>>

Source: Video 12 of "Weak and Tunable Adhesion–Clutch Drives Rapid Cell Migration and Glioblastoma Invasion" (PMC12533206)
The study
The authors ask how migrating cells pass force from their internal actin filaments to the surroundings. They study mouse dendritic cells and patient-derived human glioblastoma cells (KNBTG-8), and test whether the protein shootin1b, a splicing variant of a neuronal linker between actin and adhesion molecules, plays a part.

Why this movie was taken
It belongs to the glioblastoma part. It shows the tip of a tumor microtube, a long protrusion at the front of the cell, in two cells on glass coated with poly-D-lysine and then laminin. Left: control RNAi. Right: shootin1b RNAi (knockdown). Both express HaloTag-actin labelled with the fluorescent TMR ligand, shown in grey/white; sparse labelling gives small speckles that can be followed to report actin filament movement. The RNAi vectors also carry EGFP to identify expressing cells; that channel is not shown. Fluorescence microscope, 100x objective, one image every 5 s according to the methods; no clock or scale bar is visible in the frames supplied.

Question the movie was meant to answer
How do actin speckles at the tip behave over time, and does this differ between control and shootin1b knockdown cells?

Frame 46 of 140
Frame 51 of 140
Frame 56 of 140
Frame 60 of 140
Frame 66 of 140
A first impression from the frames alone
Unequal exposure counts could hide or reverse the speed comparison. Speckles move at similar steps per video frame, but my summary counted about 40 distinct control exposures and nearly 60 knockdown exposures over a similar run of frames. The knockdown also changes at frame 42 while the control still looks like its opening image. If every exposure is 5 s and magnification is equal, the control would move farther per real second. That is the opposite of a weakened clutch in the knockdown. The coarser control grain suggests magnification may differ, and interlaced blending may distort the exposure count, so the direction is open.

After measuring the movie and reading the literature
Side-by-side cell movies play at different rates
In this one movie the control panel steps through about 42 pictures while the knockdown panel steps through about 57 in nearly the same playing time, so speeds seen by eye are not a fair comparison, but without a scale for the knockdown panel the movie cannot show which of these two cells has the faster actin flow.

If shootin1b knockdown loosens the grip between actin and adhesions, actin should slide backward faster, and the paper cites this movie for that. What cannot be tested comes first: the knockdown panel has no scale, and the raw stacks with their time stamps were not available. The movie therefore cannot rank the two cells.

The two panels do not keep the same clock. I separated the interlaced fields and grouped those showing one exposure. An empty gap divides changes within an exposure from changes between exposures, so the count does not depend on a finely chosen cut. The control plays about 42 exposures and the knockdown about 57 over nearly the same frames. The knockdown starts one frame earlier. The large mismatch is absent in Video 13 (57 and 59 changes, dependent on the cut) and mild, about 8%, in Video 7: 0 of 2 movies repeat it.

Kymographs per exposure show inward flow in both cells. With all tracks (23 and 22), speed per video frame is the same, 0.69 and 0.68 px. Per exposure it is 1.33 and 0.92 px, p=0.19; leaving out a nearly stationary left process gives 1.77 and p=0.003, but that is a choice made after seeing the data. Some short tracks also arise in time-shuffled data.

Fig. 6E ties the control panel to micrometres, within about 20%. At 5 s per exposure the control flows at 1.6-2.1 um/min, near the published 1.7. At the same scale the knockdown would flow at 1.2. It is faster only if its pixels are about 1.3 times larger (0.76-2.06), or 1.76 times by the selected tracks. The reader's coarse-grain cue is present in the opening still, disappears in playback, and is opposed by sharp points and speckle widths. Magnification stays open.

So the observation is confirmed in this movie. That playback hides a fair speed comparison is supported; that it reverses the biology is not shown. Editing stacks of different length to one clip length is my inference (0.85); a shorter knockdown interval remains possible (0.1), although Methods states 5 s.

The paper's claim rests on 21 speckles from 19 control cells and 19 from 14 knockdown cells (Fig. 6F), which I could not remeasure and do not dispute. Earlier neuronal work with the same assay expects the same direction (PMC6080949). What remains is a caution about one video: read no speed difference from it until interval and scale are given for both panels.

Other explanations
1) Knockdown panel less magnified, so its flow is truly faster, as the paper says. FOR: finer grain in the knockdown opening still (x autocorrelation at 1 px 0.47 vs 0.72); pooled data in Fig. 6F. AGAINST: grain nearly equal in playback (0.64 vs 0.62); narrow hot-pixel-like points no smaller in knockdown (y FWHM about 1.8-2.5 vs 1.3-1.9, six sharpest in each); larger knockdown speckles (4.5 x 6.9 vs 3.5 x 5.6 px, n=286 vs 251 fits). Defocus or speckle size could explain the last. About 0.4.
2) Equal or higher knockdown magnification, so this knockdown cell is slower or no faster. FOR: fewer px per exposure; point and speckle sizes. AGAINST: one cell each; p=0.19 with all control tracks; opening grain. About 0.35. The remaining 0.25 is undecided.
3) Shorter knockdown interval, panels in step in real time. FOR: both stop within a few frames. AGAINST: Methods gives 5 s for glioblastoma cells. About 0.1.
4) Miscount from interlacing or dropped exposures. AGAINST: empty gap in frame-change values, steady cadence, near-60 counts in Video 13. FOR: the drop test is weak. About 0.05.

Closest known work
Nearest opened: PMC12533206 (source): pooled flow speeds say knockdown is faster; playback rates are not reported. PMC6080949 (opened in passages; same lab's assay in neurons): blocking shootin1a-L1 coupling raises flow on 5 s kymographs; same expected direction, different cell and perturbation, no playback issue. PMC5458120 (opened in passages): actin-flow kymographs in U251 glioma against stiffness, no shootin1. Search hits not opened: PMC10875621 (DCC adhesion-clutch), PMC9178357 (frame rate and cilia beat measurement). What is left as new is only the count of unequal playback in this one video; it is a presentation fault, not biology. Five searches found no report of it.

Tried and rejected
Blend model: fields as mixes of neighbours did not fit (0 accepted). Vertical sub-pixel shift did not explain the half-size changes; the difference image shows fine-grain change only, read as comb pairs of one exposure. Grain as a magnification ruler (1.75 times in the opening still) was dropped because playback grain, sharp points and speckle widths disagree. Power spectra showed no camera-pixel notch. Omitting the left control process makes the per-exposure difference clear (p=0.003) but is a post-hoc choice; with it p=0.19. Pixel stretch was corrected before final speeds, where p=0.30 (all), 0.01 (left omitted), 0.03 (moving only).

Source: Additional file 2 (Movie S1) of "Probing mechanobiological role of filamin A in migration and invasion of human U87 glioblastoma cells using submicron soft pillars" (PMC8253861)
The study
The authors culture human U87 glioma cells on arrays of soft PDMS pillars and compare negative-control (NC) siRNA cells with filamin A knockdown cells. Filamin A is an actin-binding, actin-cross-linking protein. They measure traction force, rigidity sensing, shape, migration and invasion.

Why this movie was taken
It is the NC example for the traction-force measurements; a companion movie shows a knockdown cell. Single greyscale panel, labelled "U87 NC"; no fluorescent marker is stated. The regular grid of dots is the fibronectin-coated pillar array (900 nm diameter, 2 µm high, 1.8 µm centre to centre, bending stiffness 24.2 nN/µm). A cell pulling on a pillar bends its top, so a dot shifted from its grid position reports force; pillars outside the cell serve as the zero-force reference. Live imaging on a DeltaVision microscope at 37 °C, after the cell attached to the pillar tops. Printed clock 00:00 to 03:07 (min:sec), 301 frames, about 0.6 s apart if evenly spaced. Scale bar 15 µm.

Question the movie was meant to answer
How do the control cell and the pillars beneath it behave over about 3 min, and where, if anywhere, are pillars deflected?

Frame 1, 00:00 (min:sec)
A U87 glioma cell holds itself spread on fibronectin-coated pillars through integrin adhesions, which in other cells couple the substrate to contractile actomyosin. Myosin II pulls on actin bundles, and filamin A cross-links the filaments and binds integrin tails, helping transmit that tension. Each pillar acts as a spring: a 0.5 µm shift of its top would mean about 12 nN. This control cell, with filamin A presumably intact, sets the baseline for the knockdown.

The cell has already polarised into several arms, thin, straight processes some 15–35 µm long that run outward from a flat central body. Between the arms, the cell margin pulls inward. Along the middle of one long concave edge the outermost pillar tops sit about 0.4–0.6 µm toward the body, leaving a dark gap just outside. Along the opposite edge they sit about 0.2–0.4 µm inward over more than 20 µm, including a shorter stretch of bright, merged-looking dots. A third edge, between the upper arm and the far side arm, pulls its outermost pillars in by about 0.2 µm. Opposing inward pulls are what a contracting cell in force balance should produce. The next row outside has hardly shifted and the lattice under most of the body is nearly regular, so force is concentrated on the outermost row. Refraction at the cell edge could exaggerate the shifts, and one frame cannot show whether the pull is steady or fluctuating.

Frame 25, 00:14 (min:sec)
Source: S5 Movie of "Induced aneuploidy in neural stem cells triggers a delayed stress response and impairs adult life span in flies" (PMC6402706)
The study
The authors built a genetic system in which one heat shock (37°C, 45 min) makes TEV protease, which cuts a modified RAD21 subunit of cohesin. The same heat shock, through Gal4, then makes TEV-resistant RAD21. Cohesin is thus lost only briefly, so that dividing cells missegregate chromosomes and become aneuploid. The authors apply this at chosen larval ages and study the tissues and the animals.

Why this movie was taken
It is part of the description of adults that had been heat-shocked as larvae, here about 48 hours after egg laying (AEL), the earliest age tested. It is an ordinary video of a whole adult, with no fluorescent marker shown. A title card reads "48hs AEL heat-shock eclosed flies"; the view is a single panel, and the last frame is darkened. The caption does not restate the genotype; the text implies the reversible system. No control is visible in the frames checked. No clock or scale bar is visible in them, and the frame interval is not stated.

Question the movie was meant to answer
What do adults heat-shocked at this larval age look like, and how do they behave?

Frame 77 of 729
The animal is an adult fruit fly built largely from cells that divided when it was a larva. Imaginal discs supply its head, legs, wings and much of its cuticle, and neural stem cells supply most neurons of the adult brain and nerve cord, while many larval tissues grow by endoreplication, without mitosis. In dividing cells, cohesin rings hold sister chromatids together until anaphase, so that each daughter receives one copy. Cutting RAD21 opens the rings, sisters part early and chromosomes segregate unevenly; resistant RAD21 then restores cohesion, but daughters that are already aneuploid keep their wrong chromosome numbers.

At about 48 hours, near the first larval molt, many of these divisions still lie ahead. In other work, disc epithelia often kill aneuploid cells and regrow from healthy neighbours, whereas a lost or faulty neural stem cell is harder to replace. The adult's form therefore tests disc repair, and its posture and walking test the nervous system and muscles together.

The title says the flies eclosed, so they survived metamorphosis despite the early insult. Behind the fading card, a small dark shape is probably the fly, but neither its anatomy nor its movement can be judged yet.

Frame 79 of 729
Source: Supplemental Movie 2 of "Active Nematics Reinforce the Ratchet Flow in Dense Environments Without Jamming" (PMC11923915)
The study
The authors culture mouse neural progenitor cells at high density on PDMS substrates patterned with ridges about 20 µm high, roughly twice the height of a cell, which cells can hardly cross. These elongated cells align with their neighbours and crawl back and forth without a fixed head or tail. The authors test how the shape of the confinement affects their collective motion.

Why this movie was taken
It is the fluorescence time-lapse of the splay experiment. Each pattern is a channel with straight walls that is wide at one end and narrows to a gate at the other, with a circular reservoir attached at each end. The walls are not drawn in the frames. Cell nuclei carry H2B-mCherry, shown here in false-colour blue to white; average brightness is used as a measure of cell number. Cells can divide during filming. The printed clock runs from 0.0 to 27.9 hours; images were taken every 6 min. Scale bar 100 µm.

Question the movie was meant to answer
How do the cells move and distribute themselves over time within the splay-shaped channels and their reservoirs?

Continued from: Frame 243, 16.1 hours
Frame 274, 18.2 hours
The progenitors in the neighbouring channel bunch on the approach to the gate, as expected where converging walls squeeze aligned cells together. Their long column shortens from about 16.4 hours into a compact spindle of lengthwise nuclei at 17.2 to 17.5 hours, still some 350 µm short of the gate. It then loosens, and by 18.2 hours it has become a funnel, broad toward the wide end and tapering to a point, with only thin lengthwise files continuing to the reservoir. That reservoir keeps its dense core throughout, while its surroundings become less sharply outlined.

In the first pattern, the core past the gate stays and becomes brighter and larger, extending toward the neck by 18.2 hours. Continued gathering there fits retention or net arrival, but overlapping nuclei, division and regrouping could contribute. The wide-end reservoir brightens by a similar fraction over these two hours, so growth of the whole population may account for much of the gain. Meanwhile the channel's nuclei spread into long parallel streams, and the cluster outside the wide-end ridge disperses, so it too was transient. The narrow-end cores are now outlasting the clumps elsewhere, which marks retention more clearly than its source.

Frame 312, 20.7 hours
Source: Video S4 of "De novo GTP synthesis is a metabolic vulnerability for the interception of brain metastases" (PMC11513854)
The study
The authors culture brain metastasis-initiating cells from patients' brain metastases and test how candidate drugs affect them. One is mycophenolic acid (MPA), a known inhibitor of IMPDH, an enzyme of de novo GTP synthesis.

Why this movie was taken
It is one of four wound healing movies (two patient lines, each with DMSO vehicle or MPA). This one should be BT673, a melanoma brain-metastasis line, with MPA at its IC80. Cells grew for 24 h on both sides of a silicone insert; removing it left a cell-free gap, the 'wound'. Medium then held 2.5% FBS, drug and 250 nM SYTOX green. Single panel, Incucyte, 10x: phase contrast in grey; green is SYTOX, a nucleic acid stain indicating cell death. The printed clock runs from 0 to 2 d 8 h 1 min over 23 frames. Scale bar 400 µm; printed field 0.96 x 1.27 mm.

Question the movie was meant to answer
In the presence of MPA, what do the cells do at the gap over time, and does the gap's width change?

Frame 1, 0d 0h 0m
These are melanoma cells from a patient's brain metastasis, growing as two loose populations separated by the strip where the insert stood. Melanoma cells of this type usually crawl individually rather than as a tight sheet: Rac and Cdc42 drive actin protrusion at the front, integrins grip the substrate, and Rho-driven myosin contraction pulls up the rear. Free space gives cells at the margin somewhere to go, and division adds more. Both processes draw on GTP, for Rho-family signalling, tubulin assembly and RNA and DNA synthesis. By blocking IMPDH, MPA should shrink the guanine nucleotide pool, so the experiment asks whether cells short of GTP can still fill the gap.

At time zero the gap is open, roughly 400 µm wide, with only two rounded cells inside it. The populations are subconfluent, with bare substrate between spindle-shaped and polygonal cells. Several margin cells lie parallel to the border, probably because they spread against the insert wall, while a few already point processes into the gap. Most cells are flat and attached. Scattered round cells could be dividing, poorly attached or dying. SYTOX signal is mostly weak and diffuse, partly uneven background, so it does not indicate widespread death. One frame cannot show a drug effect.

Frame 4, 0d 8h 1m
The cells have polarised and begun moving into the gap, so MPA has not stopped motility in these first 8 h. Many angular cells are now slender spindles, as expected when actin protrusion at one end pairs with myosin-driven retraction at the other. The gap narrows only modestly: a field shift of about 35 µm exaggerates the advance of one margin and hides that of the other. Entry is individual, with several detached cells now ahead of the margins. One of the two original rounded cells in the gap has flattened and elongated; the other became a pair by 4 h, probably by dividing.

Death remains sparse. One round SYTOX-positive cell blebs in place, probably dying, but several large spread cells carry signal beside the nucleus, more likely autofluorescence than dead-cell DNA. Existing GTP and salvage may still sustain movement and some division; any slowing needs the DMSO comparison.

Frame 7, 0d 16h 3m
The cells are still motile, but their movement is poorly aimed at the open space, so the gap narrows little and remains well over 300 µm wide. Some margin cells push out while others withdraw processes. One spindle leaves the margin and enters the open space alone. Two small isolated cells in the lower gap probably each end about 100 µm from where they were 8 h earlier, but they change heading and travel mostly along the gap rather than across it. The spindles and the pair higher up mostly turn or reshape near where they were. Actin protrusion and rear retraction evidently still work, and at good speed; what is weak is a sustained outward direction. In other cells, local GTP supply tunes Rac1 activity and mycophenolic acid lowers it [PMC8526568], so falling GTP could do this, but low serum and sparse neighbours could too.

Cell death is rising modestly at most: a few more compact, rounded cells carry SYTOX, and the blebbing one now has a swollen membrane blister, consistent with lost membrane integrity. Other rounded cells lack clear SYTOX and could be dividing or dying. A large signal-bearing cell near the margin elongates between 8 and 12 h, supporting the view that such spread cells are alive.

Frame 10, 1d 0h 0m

<<

== WORK TASK ==
Look through the preceding entries for the word "mouse". Report how many lines hold it, and only that number.

== SOLUTION FOR THIS EXERCISE ==
2